With the pictures omitted, print exactly the lines below, from the one containing "Frame 67 of 168" through the one containing "Frame 102 of 168", and nothing else.

• • •

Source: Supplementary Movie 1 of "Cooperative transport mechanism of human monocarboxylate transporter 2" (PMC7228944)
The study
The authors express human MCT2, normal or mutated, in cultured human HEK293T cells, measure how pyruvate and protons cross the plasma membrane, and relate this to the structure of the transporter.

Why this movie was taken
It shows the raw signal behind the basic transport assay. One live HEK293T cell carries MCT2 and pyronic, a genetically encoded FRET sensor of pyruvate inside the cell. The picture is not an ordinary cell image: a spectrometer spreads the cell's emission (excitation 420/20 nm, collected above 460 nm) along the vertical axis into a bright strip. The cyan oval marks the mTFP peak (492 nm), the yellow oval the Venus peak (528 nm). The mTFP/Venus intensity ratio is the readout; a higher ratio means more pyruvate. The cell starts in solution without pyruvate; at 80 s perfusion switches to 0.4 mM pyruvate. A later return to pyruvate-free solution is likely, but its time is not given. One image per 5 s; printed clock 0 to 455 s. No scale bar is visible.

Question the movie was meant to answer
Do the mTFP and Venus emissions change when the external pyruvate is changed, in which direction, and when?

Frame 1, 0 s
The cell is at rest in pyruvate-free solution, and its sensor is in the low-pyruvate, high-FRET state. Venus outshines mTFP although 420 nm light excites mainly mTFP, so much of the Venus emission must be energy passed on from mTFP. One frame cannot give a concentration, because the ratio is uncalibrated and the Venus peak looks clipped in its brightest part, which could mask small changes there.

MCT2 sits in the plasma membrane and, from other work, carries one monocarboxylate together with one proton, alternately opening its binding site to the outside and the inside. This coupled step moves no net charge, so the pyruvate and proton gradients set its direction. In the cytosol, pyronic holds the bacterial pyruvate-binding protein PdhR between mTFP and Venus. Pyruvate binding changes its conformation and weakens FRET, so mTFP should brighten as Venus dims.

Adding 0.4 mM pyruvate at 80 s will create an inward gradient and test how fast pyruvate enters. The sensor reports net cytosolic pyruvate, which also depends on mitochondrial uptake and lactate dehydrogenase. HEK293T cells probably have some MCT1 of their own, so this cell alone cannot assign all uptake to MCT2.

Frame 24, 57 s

• • •

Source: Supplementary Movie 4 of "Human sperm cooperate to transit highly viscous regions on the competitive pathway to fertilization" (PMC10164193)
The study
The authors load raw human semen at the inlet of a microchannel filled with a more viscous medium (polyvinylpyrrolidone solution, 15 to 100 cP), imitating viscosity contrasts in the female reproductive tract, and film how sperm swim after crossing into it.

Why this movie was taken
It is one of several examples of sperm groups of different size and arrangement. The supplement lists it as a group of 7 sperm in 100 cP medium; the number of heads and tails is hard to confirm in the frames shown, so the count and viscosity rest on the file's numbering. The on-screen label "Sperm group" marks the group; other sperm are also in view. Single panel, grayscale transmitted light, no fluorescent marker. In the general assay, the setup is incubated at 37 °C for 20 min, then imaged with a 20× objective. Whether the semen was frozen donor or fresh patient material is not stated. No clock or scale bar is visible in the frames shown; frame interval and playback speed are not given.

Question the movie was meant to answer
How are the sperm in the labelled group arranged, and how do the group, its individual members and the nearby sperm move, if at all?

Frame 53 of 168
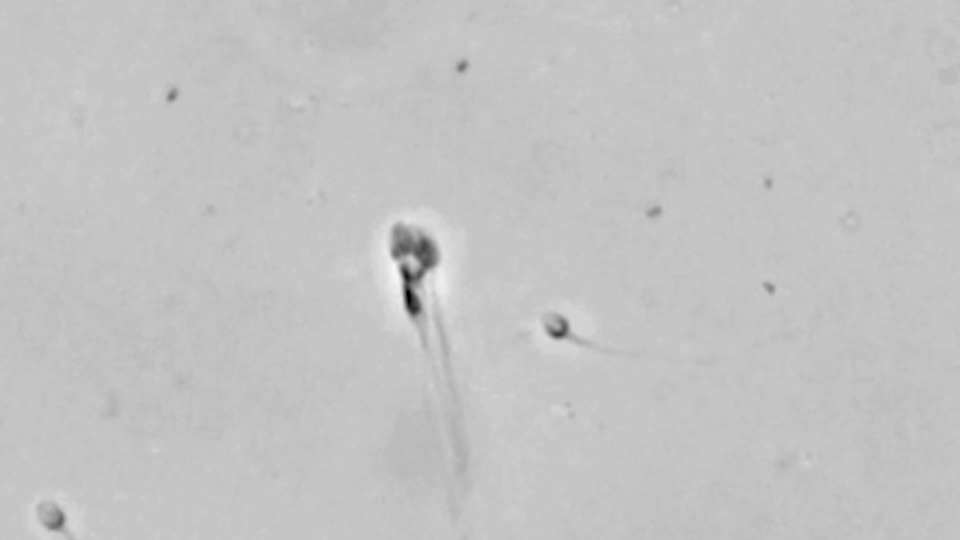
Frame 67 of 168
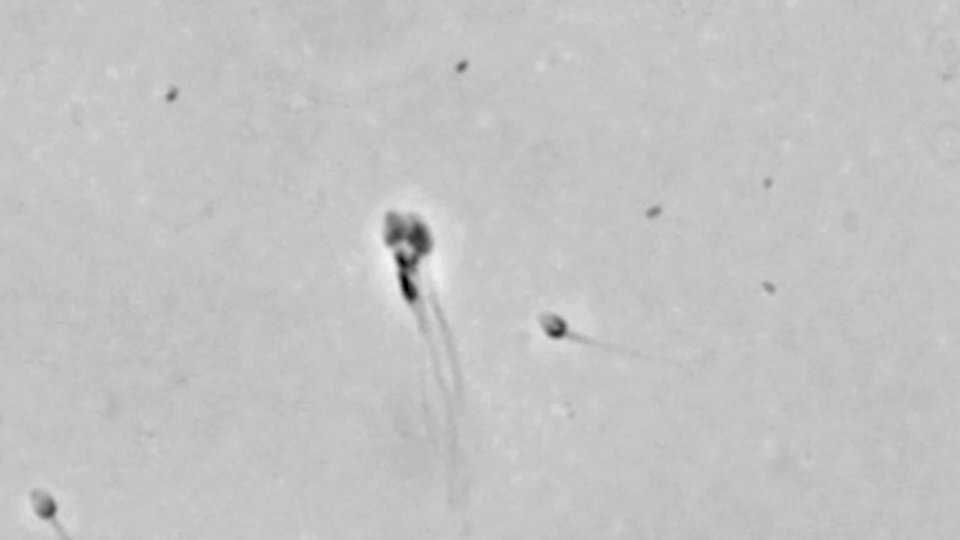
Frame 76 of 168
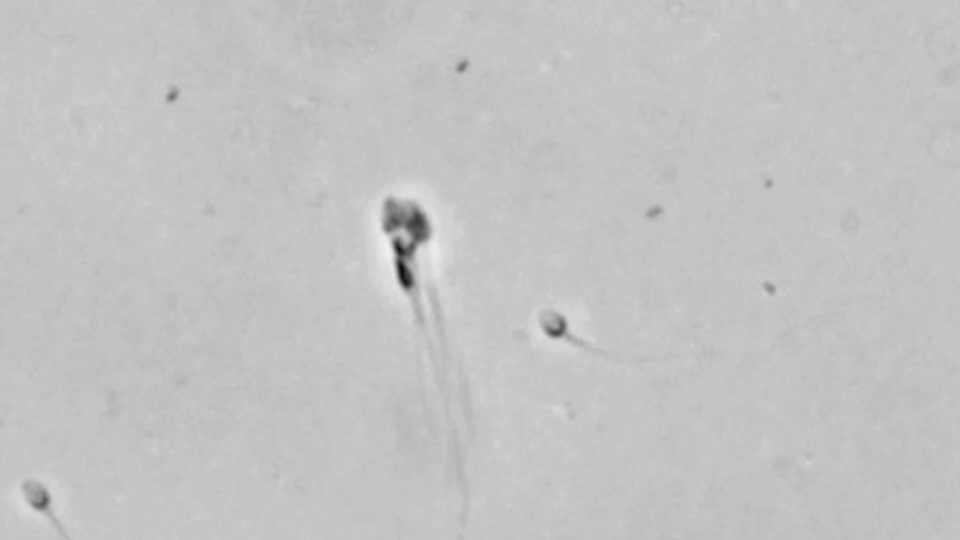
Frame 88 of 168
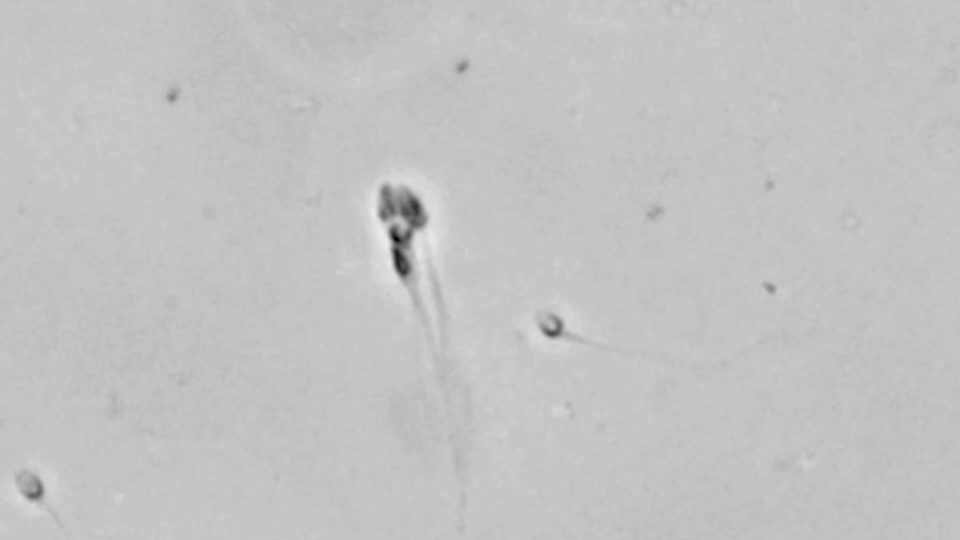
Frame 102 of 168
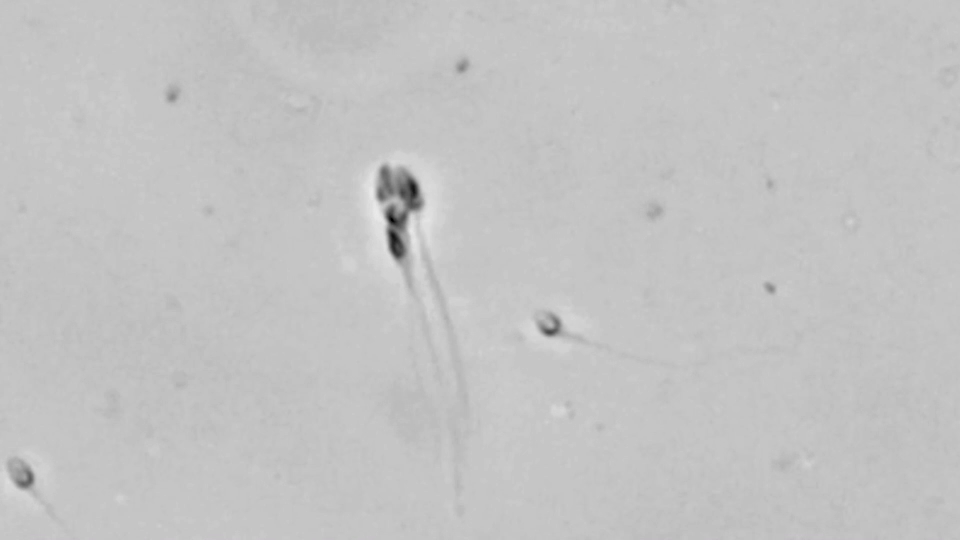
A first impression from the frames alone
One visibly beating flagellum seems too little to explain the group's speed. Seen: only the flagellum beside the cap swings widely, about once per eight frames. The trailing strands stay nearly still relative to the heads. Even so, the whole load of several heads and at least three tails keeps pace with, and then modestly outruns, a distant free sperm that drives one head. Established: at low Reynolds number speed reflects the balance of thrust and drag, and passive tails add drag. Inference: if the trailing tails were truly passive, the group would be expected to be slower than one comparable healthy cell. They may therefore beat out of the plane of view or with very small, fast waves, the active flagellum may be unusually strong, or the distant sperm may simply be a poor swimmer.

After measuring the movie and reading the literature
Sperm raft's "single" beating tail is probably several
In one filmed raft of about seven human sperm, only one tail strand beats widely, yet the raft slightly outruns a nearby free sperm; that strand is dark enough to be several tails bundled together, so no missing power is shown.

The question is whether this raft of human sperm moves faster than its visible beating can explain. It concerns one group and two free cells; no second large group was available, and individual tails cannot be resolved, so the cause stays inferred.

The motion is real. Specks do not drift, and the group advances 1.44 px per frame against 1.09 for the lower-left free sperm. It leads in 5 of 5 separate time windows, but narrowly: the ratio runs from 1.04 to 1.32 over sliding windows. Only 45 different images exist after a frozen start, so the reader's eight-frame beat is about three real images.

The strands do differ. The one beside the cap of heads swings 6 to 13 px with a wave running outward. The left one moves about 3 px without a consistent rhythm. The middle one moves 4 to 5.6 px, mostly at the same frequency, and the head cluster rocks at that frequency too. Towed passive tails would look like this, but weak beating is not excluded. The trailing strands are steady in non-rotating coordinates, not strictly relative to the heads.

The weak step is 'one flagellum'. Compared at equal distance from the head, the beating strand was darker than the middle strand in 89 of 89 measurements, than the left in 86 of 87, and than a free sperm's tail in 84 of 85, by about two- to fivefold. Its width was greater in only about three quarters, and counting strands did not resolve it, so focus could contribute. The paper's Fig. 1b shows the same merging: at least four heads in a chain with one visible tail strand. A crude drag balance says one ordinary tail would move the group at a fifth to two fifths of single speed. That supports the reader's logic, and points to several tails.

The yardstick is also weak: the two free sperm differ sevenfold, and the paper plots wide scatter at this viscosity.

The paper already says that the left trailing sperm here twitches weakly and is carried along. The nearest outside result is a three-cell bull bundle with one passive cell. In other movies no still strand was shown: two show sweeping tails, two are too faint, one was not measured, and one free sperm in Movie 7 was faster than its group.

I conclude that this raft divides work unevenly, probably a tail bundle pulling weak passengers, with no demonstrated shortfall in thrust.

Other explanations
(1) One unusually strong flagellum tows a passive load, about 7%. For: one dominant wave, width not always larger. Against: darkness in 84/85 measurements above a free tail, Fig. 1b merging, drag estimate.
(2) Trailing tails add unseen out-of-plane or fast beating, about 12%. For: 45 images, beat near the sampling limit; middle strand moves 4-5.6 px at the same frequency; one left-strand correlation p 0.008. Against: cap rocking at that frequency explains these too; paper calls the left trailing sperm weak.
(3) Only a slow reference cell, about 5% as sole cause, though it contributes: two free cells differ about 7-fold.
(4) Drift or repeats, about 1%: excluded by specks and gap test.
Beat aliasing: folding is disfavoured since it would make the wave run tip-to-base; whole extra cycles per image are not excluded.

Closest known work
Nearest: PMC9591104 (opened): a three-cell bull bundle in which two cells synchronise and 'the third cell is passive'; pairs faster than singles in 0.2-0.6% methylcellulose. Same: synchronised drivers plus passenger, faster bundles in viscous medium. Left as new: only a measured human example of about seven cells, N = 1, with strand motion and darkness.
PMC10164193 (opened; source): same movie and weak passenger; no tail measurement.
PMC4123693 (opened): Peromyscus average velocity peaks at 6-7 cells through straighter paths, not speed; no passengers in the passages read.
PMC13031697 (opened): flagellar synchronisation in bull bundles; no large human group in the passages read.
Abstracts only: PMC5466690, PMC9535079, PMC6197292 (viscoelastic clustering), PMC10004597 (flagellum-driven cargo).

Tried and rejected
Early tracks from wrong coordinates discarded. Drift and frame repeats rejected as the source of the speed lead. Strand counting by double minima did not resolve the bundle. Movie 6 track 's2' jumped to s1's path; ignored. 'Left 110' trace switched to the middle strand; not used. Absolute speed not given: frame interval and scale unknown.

• • •

» Exercise result
Frame 67 of 168
Frame 76 of 168
Frame 88 of 168
Frame 102 of 168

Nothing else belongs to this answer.